### Action item
Search the records below for the string "erythrocytes", and report each line that contains it.

### Data to process
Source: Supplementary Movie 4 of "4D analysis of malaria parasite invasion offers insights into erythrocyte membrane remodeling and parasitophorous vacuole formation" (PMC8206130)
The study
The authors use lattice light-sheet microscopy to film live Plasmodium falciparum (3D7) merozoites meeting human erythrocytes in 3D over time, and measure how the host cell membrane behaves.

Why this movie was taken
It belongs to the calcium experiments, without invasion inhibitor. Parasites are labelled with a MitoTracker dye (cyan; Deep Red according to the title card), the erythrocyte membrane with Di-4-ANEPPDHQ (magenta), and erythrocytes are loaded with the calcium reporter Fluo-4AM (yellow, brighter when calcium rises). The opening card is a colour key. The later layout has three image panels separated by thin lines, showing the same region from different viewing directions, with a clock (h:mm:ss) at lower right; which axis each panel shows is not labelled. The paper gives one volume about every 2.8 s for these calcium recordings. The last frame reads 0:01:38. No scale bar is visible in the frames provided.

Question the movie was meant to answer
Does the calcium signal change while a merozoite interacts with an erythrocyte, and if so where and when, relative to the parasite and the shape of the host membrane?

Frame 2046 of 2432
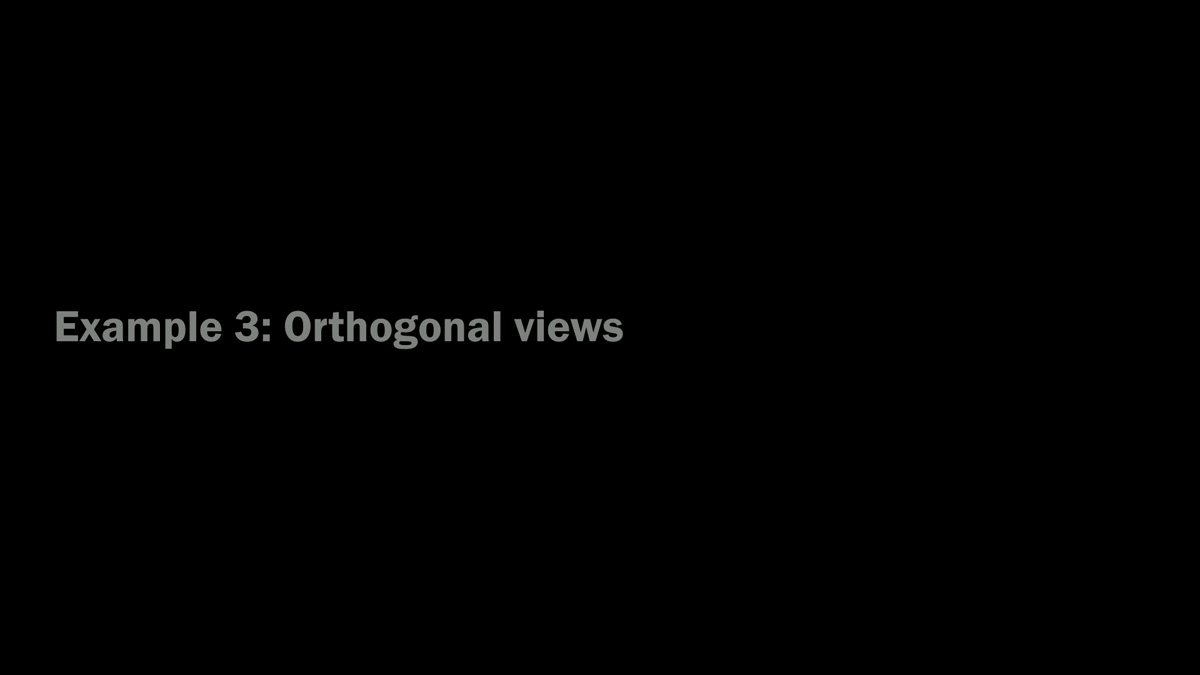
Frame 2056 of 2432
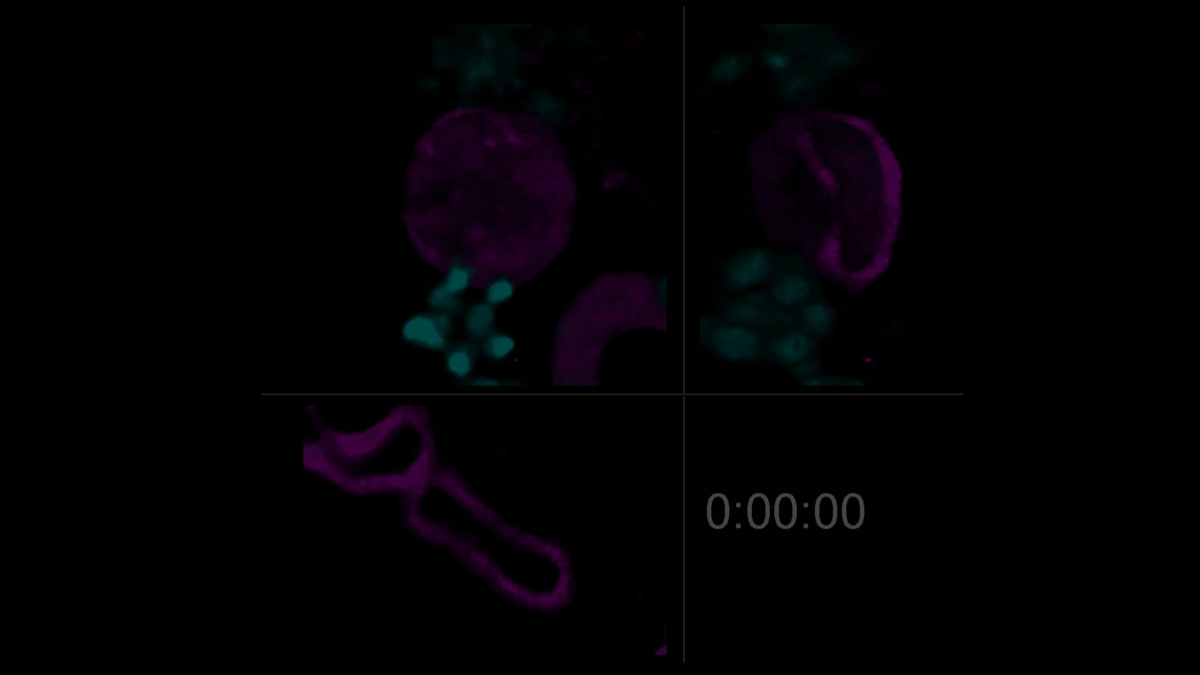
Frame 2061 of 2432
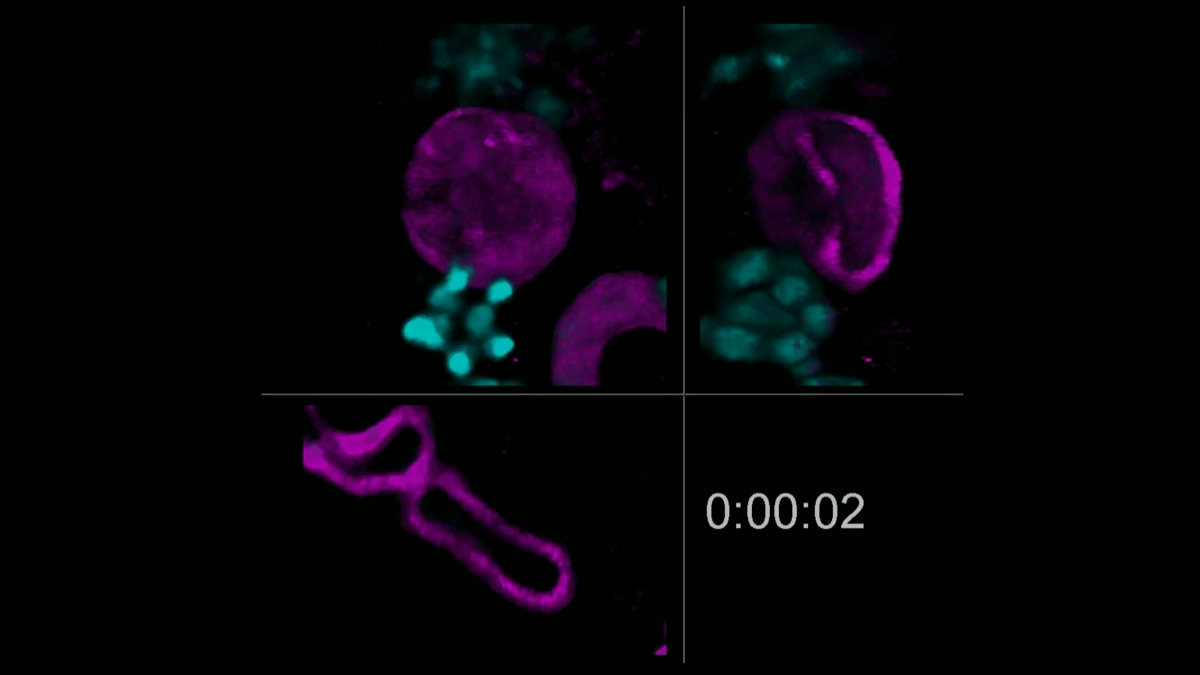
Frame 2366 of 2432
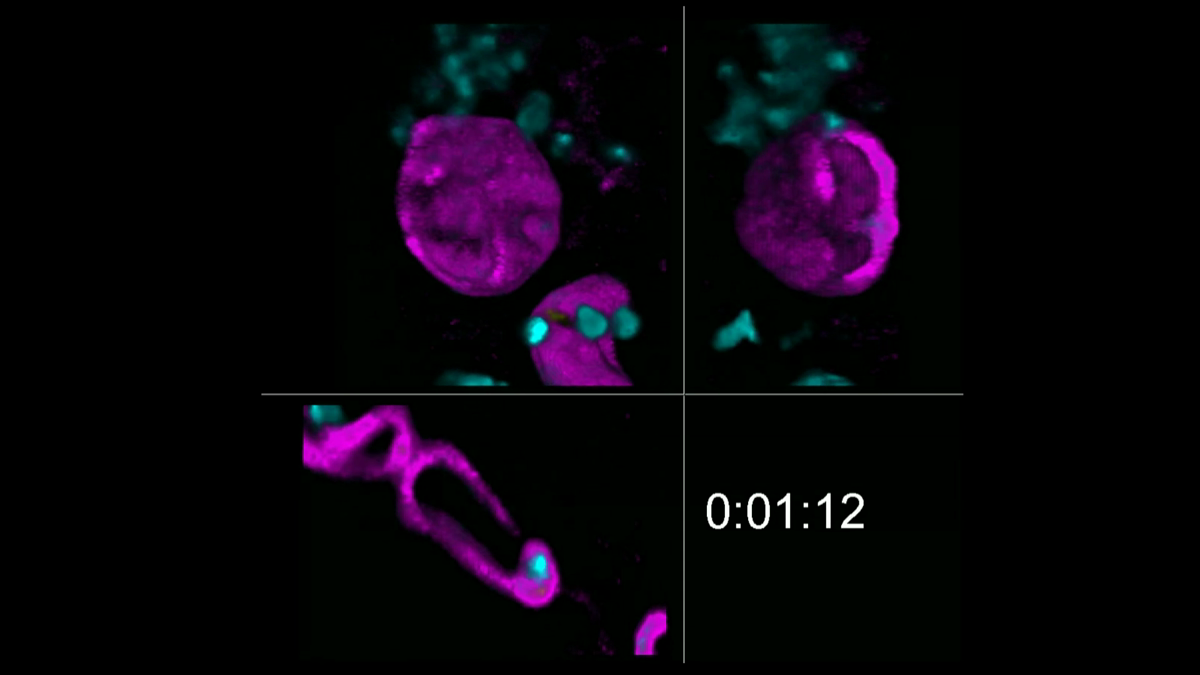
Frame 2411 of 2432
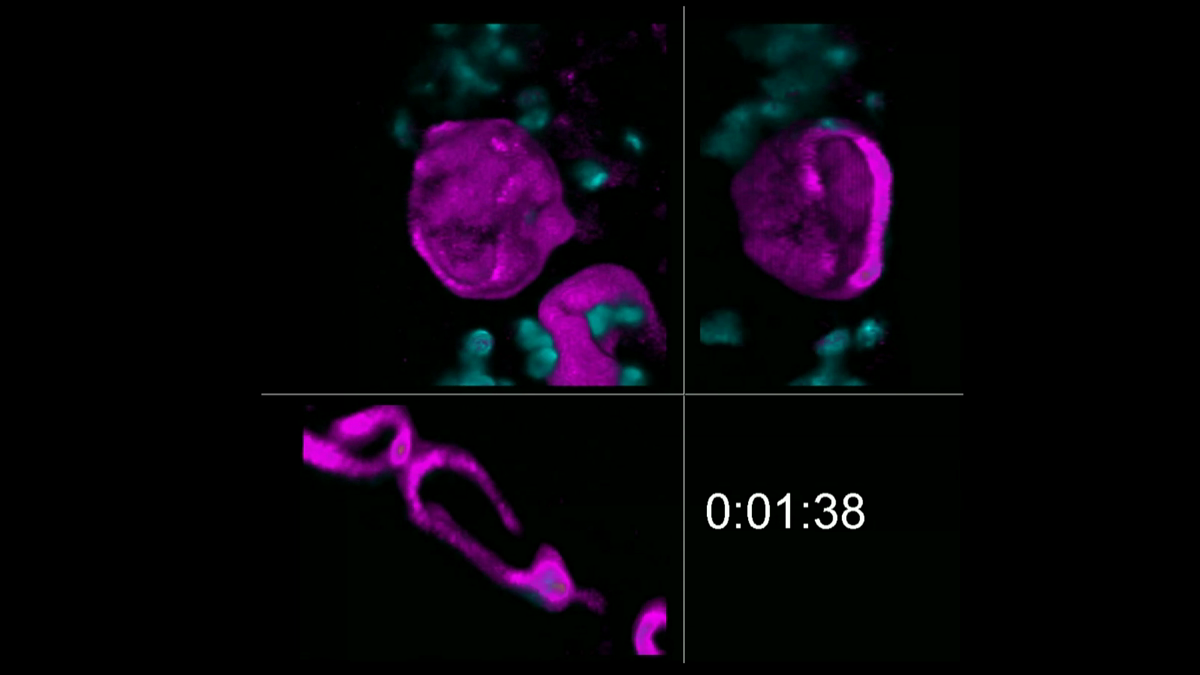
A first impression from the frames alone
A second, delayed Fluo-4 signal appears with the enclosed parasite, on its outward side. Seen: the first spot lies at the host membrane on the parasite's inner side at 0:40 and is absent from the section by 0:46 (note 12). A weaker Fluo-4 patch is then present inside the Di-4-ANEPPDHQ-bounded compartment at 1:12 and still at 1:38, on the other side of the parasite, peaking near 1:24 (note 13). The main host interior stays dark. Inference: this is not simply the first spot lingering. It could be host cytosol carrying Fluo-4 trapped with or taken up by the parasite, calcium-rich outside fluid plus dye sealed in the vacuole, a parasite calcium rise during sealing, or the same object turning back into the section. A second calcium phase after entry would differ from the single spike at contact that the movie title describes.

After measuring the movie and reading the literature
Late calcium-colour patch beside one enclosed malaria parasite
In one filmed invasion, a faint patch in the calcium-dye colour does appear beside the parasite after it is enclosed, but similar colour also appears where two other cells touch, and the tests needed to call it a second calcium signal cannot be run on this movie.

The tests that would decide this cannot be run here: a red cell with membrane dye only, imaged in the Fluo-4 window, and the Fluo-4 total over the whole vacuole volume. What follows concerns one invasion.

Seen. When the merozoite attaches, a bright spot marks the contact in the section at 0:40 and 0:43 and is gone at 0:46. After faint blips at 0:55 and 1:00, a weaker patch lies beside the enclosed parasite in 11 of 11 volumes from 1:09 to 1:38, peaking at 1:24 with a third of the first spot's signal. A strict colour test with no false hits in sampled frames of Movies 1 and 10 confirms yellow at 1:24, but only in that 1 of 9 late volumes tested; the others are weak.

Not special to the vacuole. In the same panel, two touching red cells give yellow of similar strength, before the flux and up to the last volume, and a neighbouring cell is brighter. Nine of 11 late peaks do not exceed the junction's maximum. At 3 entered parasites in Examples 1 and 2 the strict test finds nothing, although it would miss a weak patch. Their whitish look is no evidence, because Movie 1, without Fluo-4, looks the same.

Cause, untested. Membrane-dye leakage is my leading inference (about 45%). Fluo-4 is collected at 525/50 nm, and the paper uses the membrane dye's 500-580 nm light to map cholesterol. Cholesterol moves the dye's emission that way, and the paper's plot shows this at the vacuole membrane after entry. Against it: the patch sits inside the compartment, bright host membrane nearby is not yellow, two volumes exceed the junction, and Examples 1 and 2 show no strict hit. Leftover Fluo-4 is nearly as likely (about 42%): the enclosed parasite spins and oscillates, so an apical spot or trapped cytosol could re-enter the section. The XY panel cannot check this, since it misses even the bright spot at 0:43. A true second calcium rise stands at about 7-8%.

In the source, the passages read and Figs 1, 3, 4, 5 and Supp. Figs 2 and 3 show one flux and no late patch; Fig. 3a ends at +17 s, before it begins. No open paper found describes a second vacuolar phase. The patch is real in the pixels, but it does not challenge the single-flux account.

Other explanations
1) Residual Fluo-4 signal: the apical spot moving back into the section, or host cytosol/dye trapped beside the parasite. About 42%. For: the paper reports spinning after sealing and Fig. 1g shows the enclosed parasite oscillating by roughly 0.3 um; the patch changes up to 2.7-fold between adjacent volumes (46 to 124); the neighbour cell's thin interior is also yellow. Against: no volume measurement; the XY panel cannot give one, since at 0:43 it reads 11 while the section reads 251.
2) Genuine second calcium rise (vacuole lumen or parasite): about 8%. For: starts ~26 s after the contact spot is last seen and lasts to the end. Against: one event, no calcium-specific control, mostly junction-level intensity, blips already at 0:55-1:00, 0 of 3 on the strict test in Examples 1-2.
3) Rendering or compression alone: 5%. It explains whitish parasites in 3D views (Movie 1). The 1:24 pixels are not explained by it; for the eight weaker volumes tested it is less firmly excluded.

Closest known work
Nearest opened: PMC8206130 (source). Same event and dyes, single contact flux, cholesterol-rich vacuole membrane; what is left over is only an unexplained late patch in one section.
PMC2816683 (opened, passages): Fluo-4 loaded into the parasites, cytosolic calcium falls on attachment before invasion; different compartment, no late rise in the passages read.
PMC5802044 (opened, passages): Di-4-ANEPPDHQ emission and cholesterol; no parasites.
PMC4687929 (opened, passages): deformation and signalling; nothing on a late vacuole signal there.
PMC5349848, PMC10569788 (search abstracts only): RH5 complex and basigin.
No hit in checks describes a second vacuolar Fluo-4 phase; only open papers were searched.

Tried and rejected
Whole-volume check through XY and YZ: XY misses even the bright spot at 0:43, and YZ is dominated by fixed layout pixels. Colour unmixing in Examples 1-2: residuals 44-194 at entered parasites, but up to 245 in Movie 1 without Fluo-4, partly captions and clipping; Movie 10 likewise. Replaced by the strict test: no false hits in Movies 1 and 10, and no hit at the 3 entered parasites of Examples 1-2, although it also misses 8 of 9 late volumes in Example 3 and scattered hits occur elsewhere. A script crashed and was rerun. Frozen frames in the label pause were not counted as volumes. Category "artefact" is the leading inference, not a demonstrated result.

### Finished task
The authors use lattice light-sheet microscopy to film live Plasmodium falciparum (3D7) merozoites meeting human erythrocytes in 3D over time, and measure how the host cell membrane behaves.
It belongs to the calcium experiments, without invasion inhibitor. Parasites are labelled with a MitoTracker dye (cyan; Deep Red according to the title card), the erythrocyte membrane with Di-4-ANEPPDHQ (magenta), and erythrocytes are loaded with the calcium reporter Fluo-4AM (yellow, brighter when calcium rises). The opening card is a colour key. The later layout has three image panels separated by thin lines, showing the same region from different viewing directions, with a clock (h:mm:ss) at lower right; which axis each panel shows is not labelled. The paper gives one volume about every 2.8 s for these calcium recordings. The last frame reads 0:01:38. No scale bar is visible in the frames provided.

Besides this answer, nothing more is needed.